Optimizing Recommendation Systems with JDK's Vector API

lukev · 2026-03-05T21:30:04 1772746204

I had success on a similar problem by allocating native buffers for the matrices, then using a basic CUDA call. The actual work was 100x faster than my CPU baseline.

The bottleneck of course was fetching & loading relevant data to memory to start with.

zmmmmm · 2026-03-06T01:30:28 1772760628

The vector API is really interesting but so frustrating that it has taken so long to materialise. The inability of Java to properly utilise parallel compute - whether it's SIMD or GPU - has been a huge factor in dealing it out of being at the forefront of modern compute.

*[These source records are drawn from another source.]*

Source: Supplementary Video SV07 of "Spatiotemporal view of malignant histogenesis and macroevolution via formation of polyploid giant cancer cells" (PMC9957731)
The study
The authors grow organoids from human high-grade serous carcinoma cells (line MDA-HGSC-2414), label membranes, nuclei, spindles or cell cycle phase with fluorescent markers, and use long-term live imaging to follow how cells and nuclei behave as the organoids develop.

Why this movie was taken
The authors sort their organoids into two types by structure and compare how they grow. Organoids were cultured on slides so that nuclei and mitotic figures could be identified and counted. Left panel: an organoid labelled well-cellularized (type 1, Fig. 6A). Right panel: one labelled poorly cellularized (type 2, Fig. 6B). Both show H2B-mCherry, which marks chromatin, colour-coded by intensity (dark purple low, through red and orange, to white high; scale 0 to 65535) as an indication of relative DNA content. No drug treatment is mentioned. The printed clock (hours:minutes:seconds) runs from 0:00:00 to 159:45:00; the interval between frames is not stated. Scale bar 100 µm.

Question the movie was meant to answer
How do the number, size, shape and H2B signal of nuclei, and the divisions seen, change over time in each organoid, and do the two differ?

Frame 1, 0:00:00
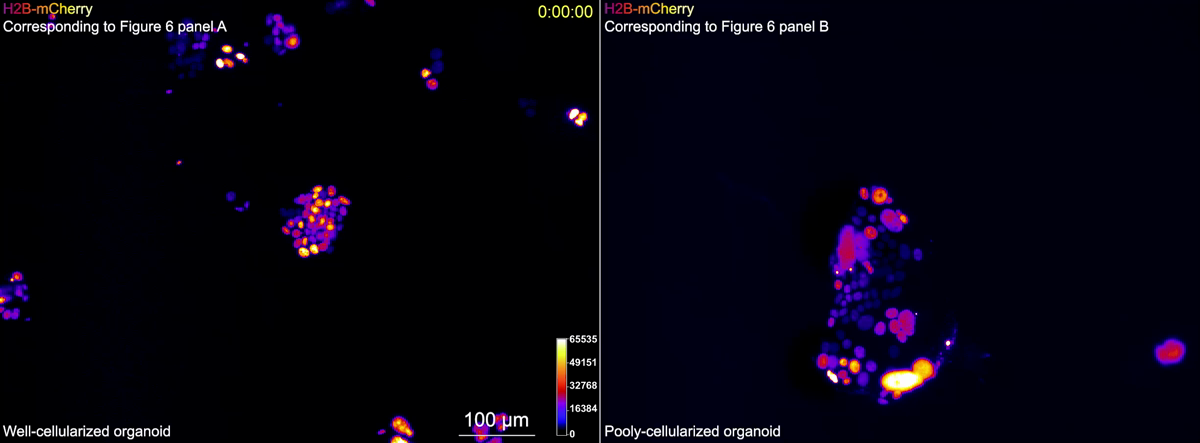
These are human high-grade serous carcinoma cells growing as organoids, with H2B-mCherry built into their nucleosomes so that every nucleus reports its chromatin. Normally a cell copies its DNA once, condenses it, and divides it between two similar daughters. From other work, this cancer usually lacks functional p53, so cells that slip out of mitosis, fail cytokinesis or re-replicate their DNA can survive as polyploid or multinucleated cells. The movie asks whether nuclei in the two organoid types multiply by division or enlarge without it.

The well-cellularized organoid begins as a compact cluster, under 100 µm across, of dozens of closely packed nuclei of similar small size. The poorly cellularized one is already heterogeneous: many small, dim nuclei lie among giant ones, several times wider, some lobed or grouped like multiple nuclei within one cell. The brightest giant, at its lower end, saturates the scale, consistent with a large DNA load.

Brightness alone is ambiguous, because small nuclei in the compact organoid also range from dim to near-saturated; reporter expression and chromatin compaction probably contribute, so size must be read alongside signal. The tiny, intense bodies in the poorly cellularized organoid may be pyknotic fragments. A single frame shows neither how the giants arose nor whether they still divide.

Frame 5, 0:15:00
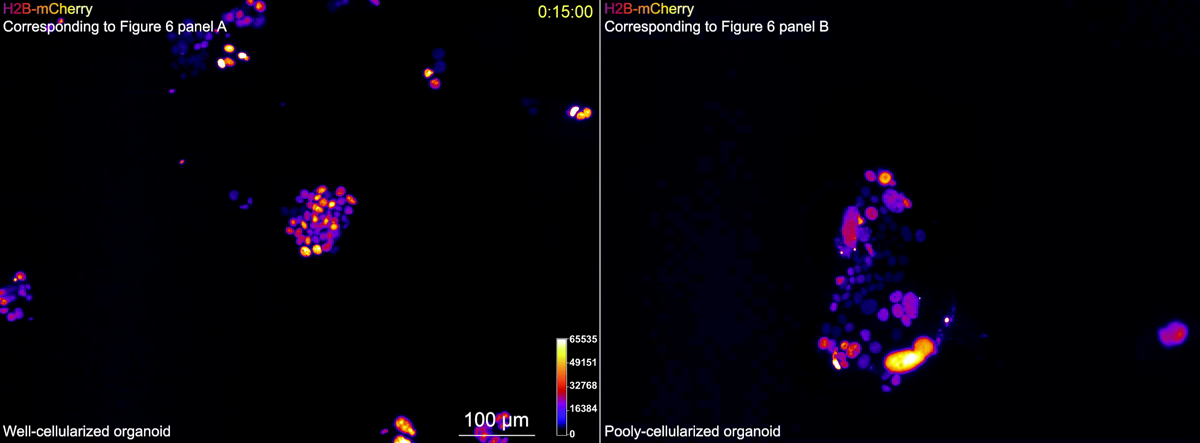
Neither organoid has visibly changed its nuclear population, as expected over fifteen minutes, a small part of a typical human cell cycle. The compact organoid keeps its dense cluster of small nuclei, with no clear division. In the poorly cellularized organoid the giants keep their size and grouping: the elongated one along its flank, the lobed cluster near its middle and the two-part body at its lower end. Its upward displacement is shared by the isolated nucleus far to the side, so the field or gel probably shifted rather than cells migrating.

Several giants, including the brightest, lose signal without shrinking, while a nucleus near the top brightens. DNA content cannot plausibly fall and rise like this in interphase nuclei so quickly, so a change of focal plane is the likelier cause, and it could also explain the bright body now beside the elongated giant. This strengthens the caution against reading ploidy from brightness alone.

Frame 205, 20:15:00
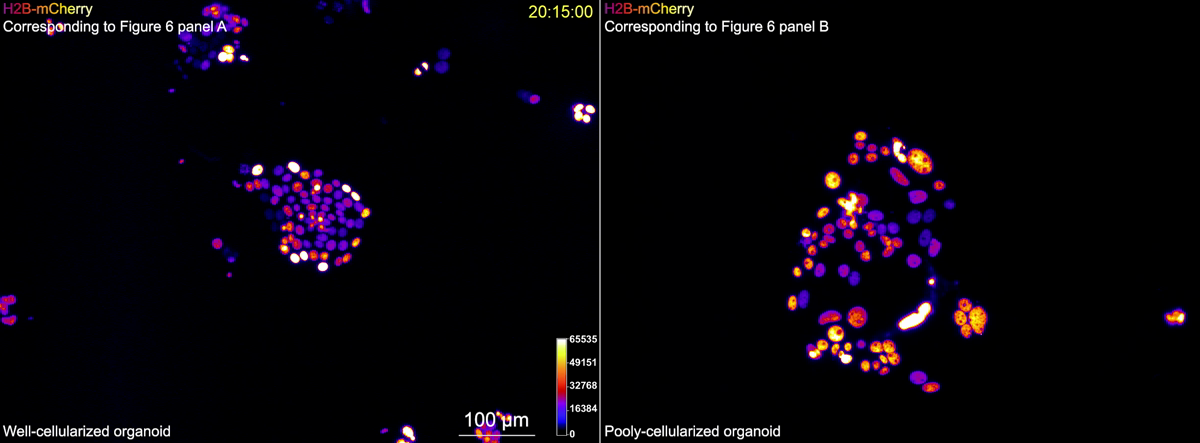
Both organoids are flattening and spreading, probably as their cells attach to the slide, and both are already dividing. In the compact organoid, a saturated rim nucleus condenses at about 13.5 hours and becomes two by 14.75; other pairs part along the same flank and in a short new tongue of nuclei between 15.25 and 19 hours. More nuclei are therefore resolved through division as well as flattening. Rim nuclei have brightened while most interior ones stay small and dim, a pattern that focus, compaction, expression or DNA content could produce.

In the poorly cellularized organoid, neighbouring mitoses end differently. At the lower end, a small bright nucleus forms a plate at about 17 hours and two sisters by 18.25. Close by, another condenses at 15.25 hours, stays compact until about 17.25 and returns as one bean-shaped nucleus by 18.25, so it left mitosis without visible separation. The elongated flank giant becomes an irregular, intense mass within about an hour and stays so, more consistent with death than division. The lobed cluster travels outward as a unit, its nucleolus-like holes becoming clear, supporting one multinucleated cell.

The lower giant narrows while saturating, so its brightness probably reflects compaction, perhaps pyknosis, rather than the large DNA load I suggested.

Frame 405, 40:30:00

pjmlp · 2026-03-06T06:16:33 1772777793

Tornado VM exists for a few years already.

Additionally you can always do the Python way, write C++ libs, pack them into a jar, and call it a Java library.

aberoham · 2026-03-05T19:29:21 1772738961

"the remaining 2% were large batch requests", [which made up 50% of the work] .. who really watches that many shows on Netflix? What was in those batches, if someone is watching that much, why bother with serendipity at all? Most serendipitous thing you could do is shut off their subscription.

jayd16 · 2026-03-05T23:23:02 1772752982

Note that they likely mean the list of candidates is large not the user history. This is for an API so perhaps 2% of client requests implemented batch requests, providing the opportunity for batch processing of that request.

7777777phil · 2026-03-06T08:14:55 1772784895

This is a JVM infrastructure optimization, not a recommendation architecture breakthrough. At Netflix scale, most of the field runs GPU-accelerated ANN search (FAISS, ScaNN) for candidate retrieval.